Le Tribunal Constitutionnel a rejeté une seconde tentative de l’Autorité de la Concurrence (AdC) dans l’affaire connue sous le nom de ‘cartel bancaire’ pour annuler les amendes de 225 millions d’euros infligées aux banques.
L’arrêté du 25 août indique que le Tribunal Constitutionnel rejette la réclamation du régulateur de la concurrence contre le fait que, en juin, le juge-conseiller Afonso Patrão avait rejeté l’admission du recours que l’AdC avait soumis pour évaluer la constitutionnalité du processus.
Avec cette seconde décision, le Tribunal Constitutionnel refuse de façon définitive d’examiner si l’arrêt du Tribunal de la Relation de Lisbonne, qui a déclaré le processus prescrit, est conforme ou non à la Constitution de la République Portugaise et au droit de l’Union Européenne (UE).
Le litige se termine désormais avec cet arrêt, faisant transiter en force de chose jugée la décision du Tribunal de la Relation de Lisbonne qui a déclaré la prescription et qui a annulé les amendes aux 11 banques condamnées par le Tribunal de la Concurrence.
Pour le Tribunal Constitutionnel, la question d’inconstitutionnalité soulevée par l’AdC « n’a pas de nature normative, étant donc inapte à la surveillance concrète de la constitutionnalité ».
Selon l’arrêté, le tribunal considère que l’AdC ne lui a pas demandé « d’interpréter la Constitution en accord avec le droit de l’Union Européenne », mais plutôt d’analyser « la prétendue non-conformité de l’interprétation suivie par le tribunal a quo [Relation de Lisbonne] avec le droit de l’Union Européenne dans un problème d’inconstitutionnalité par rapport, d’une part, à la valeur que la Constitution accorde au droit de l’UE et, d’autre part, à l’efficacité juridictionnelle du droit de l’UE ». Pour cette raison, le tribunal a décidé de rejeter l’analyse de la décision prise par le tribunal de la Relation de Lisbonne.
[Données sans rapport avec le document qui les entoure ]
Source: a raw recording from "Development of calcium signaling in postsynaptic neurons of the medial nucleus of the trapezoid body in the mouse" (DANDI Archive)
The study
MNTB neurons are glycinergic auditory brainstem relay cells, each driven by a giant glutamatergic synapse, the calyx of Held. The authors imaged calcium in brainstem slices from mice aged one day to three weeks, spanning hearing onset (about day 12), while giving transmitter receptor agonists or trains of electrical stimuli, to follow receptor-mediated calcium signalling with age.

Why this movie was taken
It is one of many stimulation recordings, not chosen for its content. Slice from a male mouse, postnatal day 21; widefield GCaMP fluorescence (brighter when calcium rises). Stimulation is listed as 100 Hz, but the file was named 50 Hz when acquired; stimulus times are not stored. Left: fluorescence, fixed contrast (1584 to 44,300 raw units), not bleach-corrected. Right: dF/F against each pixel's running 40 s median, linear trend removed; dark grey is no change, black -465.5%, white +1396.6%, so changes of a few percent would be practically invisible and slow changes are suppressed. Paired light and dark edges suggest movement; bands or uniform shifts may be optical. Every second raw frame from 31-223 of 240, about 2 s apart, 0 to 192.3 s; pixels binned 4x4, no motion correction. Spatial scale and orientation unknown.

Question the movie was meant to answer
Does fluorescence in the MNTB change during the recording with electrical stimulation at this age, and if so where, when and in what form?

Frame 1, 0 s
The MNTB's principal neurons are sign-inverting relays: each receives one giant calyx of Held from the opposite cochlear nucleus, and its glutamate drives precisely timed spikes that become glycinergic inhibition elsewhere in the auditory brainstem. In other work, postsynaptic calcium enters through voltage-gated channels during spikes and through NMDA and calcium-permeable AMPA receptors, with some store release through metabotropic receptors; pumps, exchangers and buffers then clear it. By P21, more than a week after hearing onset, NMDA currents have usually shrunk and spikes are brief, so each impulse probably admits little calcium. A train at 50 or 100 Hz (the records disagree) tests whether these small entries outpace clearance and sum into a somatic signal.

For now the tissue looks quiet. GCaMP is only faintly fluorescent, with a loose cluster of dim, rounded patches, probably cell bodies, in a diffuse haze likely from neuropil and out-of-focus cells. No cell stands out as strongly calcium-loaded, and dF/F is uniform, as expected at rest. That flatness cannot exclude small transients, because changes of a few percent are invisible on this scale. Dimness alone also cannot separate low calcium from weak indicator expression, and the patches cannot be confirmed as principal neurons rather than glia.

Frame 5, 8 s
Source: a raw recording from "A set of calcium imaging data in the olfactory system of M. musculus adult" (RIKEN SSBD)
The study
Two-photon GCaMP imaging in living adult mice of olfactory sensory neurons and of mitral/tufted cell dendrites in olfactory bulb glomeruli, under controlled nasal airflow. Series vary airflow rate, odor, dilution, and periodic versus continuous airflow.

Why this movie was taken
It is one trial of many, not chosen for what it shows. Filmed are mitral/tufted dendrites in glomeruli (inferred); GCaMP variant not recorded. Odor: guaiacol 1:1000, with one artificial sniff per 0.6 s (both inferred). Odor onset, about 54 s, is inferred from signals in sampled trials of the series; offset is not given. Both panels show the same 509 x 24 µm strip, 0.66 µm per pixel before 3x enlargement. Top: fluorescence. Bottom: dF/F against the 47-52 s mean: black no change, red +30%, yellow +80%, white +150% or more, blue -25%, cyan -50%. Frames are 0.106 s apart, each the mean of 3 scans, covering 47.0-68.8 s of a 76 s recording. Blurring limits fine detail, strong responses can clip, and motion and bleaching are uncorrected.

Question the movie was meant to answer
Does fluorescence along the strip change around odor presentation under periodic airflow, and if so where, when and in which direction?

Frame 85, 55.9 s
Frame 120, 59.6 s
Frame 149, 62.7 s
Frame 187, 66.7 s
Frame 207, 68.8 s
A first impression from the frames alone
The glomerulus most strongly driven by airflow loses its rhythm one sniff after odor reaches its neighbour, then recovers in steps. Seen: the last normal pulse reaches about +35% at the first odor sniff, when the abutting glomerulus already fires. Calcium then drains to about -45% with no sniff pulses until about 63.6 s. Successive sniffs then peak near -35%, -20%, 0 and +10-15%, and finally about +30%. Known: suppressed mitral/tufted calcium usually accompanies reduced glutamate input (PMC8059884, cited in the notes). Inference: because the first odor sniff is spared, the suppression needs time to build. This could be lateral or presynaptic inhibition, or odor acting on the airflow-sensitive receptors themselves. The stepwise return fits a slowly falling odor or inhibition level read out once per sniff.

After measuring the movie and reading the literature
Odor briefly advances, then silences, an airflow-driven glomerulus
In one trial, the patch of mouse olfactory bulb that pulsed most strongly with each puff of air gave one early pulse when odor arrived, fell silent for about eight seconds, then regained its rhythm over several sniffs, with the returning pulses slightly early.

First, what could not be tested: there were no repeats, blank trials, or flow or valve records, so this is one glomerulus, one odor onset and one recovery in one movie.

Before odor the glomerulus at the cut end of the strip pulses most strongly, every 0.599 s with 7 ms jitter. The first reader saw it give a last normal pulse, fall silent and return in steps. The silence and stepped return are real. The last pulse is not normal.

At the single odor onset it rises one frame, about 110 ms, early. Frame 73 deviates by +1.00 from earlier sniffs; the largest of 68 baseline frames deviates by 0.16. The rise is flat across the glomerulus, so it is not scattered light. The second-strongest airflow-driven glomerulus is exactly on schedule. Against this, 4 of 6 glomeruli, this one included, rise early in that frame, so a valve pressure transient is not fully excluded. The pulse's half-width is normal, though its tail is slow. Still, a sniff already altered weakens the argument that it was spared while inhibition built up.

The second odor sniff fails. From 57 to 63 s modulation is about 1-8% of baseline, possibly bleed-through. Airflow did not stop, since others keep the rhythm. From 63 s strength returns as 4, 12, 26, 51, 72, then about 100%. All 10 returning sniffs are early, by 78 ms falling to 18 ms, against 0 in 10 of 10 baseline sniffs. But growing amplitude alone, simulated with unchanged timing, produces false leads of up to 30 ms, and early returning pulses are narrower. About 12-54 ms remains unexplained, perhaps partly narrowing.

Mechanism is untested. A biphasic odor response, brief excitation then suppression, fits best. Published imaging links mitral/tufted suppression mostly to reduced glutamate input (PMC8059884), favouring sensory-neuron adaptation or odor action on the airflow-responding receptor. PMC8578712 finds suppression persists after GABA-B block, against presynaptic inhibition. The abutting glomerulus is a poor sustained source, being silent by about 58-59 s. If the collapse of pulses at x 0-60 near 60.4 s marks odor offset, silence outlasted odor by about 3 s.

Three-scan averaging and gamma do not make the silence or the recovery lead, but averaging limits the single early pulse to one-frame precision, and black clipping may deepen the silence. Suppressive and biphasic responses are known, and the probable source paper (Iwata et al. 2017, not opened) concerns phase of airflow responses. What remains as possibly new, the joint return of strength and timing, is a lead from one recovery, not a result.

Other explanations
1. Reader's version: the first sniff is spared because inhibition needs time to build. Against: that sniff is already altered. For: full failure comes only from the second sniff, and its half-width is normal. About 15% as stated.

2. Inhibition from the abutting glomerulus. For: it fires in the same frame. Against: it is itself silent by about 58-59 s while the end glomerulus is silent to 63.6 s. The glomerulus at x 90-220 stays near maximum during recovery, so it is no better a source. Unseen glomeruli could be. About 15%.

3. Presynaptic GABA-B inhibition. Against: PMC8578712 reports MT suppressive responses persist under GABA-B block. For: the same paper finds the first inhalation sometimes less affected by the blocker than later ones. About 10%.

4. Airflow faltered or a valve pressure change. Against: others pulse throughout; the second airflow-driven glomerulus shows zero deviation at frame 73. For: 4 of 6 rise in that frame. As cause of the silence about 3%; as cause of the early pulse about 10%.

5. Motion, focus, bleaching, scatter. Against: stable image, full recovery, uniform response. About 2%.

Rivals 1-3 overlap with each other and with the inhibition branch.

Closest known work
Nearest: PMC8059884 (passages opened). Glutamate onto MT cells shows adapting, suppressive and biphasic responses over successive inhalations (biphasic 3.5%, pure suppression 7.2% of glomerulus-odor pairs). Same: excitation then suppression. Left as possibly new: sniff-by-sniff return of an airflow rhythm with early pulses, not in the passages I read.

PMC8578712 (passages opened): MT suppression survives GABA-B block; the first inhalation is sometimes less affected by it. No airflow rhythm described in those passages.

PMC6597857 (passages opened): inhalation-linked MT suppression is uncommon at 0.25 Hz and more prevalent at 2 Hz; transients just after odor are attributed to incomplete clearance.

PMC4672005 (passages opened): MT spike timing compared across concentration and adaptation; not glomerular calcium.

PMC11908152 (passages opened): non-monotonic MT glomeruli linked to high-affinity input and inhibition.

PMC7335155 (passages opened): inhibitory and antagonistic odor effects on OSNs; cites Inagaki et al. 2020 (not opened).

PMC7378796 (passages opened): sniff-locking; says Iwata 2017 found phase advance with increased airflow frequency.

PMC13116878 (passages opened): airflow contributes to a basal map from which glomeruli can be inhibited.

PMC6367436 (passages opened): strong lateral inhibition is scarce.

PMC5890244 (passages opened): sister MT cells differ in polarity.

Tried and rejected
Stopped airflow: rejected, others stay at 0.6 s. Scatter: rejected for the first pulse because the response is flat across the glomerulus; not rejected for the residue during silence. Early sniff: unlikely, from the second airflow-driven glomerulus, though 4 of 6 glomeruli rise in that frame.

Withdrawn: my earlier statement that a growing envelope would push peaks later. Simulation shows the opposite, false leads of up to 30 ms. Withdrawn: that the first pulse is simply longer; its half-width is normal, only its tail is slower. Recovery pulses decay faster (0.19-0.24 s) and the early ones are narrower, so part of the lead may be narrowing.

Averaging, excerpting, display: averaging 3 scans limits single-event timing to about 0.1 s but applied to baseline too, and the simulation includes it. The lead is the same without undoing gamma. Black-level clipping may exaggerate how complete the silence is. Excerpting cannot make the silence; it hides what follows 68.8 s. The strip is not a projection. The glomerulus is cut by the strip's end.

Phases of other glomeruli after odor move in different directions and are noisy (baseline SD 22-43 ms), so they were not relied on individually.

Le 20 septembre 2024, le Tribunal de la Concurrence a prouvé que, de 2002 à 2013, les principales banques du marché portugais ont agi en « collusion » pour fausser la concurrence et a confirmé les amendes appliquées par l’AdC en 2019.
Dans cette instance, il a été prouvé que les institutions échangeaient régulièrement des informations par téléphone et par email pour envoyer des données aux concurrents sur les ‘spreads’ qu’ils allaient pratiquer et sur les volumes de crédit déjà accordés.
Les banques ont fait appel de la décision de la première instance auprès du Tribunal de la Relation, où un collectif de juges a déclaré la prescription de la contravention, en considérant que pendant la période où le processus a été analysé au Tribunal de Justice de l’Union Européenne (TJUE), le processus n’était pas suspendu pour le calcul du délai de prescription.
La décision au Tribunal de la Relation a été prise sans unanimité, un des trois juges du collectif ayant désapprouvé que le processus soit prescrit.
L’AdC et le Ministère Public ont fait appel auprès du Tribunal Constitutionnel pour tenter de stopper l’annulation des amendes, mais dès le premier moment, le tribunal a rejeté la demande.
C’est contre cette décision que l’AdC a présenté la réclamation dorénavant rejetée.
Tout comme le Tribunal Constitutionnel, le Tribunal de la Relation n’a pas non plus analysé si les comportements des banques ont enfreint ou non la concurrence, car, au départ, il a considéré les dossiers prescrits.
À l’agence Lusa, une source officielle de l’AdC a réagi à la décision du Tribunal Constitutionnel en affirmant qu’elle « a tout fait pour que cette infraction à la loi de la concurrence soit punie, jusqu’à être confirmée » par deux instances judiciaires (le Tribunal de la Concurrence et le TJUE).
« Cette décision de la conférence du Tribunal Constitutionnel ne retire pas de raison à l’AdC », affirme l’institution dirigée par Nuno Cunha Rodrigues, rappelant que le TCRS « a confirmé les faits » et que le TJUE a confirmé qu’il s’agissait d' »une infraction par objet (expression du droit de la concurrence qui qualifie les infractions comme étant si graves qu’elles dispensent la preuve d’effets sur les consommateurs) ».
Les banques qui voient les amendes annulées sont la CGD (82 millions d’euros), BCP (60 millions), Santander (35,65 millions), BPI (30 millions) Banco Montepio (13 millions d’euros), BBVA (2,5 millions), BES (700 mille), BIC (500 mille), Crédit Agricole (350 mille), UCI (150 mille). Barclays a également été condamné, mais sans avoir à payer d’amende pour avoir dénoncé le cas à l’AdC.